Любовь Стрельникова: То самое присутствие в интернете и соцсетях задает темп. Быстрая смена новостей, непрерывное обновление постов дает ощущение, что время стремительно несется. В данном случае интернет – это ведь инструмент, который эту иллюзию и формирует. А на самом деле, если проанализировать то, о чем говорит Генрих, мы видим процесс инфантилизации.

Главная опасность – мы абсолютизируем инструмент, который дается нам в руки. В свое время нам было дано радио, а счастья как не было, так и нет. Тогда заговорили об уроках по радио, в школах устанавливали соответствующие устройства, начался бум. Затем появляется телевидение. Все, видеоуроки! В школах устанавливаются телевизоры, на телевидении начинаются образовательные программы, проходит какое-то время – где телевидение в школе? Где радио? Сейчас у нас новый инструмент – учителей заставляют повсеместно использовать цифровые технологии на уроках. Большая ошибка! Я надеюсь, что эта история логичным образом сойдет на разумный уровень. Образование – это ведь институт передачи знания, накопленного предыдущими поколениями. Весьма консервативный институт, предполагающий две стороны – учитель и ученик. Взаимодействие между ними – это не просто передача знания, это передача жизненного опыта, системы ценностей, да и просто манеры поведения. Я открыл интернет – я получил знания? Да ничего ты не получил, прочитал и забыл.

— Вы говорите о важности обратной связи, верификации сведений?

Любовь Стрельникова: Это и умение использовать знания, и дискуссия, и наблюдение за учителем: как он реагирует, как формулирует мысли. Учишься, просто глядя на него, как он себя ведет в сообществе, как он с тобой взаимодействует, это важнейший навык биологической коммуникации. В школу за этим ходят.
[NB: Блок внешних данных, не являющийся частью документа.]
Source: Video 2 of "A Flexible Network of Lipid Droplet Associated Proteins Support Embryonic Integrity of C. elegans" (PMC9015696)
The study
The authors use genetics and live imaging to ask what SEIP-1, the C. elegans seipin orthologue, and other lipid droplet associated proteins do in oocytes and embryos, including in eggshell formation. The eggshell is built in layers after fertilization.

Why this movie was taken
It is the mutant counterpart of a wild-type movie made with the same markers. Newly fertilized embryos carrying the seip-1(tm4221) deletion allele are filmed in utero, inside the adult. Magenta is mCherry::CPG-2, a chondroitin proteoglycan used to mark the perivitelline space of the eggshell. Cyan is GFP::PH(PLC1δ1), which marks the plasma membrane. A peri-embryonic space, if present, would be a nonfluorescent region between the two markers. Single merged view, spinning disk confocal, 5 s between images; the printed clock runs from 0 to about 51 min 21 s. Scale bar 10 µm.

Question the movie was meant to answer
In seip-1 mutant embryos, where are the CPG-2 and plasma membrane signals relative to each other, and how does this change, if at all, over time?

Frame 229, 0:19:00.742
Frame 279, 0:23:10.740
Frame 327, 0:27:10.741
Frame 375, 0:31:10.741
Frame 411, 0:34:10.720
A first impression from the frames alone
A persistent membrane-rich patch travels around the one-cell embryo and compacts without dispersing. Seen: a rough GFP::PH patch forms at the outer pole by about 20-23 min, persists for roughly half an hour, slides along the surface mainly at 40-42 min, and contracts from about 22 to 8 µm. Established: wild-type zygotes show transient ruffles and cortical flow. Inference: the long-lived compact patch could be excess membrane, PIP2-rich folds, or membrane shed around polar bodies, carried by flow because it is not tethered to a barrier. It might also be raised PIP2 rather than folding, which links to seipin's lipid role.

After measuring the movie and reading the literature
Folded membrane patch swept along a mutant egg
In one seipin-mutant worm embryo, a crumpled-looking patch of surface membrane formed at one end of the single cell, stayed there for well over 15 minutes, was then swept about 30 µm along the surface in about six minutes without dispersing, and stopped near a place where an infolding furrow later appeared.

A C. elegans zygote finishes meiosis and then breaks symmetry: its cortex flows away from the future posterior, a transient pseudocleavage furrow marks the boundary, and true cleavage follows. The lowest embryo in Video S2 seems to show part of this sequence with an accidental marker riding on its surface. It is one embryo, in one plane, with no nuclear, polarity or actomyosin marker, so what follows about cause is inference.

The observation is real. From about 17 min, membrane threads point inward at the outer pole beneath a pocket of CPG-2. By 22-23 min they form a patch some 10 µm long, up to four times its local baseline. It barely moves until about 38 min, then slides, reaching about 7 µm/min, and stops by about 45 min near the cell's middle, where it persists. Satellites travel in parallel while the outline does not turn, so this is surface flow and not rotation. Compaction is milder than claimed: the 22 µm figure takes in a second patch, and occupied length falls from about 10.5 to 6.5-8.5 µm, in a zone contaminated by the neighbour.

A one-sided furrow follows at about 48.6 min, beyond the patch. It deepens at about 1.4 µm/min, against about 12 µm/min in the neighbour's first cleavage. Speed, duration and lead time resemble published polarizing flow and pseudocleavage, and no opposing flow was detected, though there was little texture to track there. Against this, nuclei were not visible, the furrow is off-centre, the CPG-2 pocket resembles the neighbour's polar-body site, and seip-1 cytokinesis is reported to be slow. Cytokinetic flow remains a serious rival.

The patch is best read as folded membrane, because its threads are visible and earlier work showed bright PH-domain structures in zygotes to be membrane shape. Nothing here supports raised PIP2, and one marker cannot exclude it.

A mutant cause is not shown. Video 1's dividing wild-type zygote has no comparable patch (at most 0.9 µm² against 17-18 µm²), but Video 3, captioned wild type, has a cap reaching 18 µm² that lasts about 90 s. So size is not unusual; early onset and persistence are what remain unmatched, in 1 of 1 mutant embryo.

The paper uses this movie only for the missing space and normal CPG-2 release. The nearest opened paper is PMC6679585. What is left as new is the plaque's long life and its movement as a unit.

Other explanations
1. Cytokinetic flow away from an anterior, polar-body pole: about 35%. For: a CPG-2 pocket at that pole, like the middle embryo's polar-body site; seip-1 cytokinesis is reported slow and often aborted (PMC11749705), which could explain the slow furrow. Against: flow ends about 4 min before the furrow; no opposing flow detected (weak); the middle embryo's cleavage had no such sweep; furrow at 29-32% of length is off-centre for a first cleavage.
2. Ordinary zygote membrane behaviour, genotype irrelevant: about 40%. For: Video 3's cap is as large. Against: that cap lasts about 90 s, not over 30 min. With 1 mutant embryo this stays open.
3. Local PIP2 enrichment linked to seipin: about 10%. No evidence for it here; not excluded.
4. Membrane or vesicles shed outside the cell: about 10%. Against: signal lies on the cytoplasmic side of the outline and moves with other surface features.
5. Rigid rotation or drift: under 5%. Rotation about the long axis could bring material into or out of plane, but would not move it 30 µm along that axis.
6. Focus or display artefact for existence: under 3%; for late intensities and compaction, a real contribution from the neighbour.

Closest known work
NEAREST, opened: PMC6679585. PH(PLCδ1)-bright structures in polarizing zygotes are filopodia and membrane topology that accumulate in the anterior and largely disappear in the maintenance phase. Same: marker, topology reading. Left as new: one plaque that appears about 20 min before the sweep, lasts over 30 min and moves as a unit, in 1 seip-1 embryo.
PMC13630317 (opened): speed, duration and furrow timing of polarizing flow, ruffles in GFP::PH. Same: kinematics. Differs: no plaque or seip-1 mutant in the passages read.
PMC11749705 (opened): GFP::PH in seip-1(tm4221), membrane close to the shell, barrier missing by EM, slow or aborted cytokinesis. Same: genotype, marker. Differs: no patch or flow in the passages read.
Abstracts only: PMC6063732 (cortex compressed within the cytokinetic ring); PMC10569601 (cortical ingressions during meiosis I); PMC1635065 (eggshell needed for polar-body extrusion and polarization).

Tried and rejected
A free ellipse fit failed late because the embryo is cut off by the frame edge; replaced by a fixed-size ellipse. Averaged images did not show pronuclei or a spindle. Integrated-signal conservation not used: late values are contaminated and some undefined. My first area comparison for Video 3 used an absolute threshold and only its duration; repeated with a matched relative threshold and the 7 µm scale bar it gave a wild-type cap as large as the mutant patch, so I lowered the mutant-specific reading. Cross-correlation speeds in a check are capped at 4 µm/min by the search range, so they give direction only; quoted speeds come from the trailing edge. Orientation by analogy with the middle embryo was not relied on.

В Европе элитарные школы (где родители платят большие деньги, чтобы определить туда детей) – это места, свободные от гаджетов, куда идешь с тетрадкой, ручкой и книгой. Остальное у тебя будет потом. В школе бессмысленно устраивать соревнование со средой, в которой дети живут. Более того, есть задача оторвать их хоть на какое-то время от смартфонов и ноутбуков. Если приходишь в школу – формулируй свои мысли. Не вычитывай ответ, а выходи и рассуждай, и посмотрим, можешь ли ты логически мыслить, выстроить систему аргументации, доказать, убедить – вот что такое образование. Это иллюзия, будто образование можно взять в интернете, таких единицы. Среди них есть люди, которые не могут ходить в школу по физическим причинам – не могут передвигаться или плохо ходят, видят, слышат, и у них такая тяга к знаниям, такая мотивация и жизненная сила, что они их берут. На занятиях в «Репном» мы говорили о Циолковском, который не мог ходить в традиционную гимназию и был вынужден сам получать образование (после того как переболел краснухой, он очень плохо слышал). Он ходил в Румянцевскую библиотеку, читал книги. Его приметил директор библиотеки Николай Федоров, известный философ, автор русского космизма. И у Циолковского появился учитель. Федоров не только говорил ему, какие книги читать, но он тратил время на то, чтобы с ним разговаривать и обсуждать, а потом вовлек его в свой круг, где были и Толстой, и Вернадский, и Чижевский, которые как раз и разрабатывали философию русского космизма, эту идею, которая должна была объединить человечество – и это главный вклад отечественной философии в мировую. Не будь Федорова, не было бы Циолковского. А цифровые технологии – это всего лишь инструмент. Бессмысленно давать задание ученику написать реферат, потому что он откроет интернет, скачает его оттуда и даже не прочитает.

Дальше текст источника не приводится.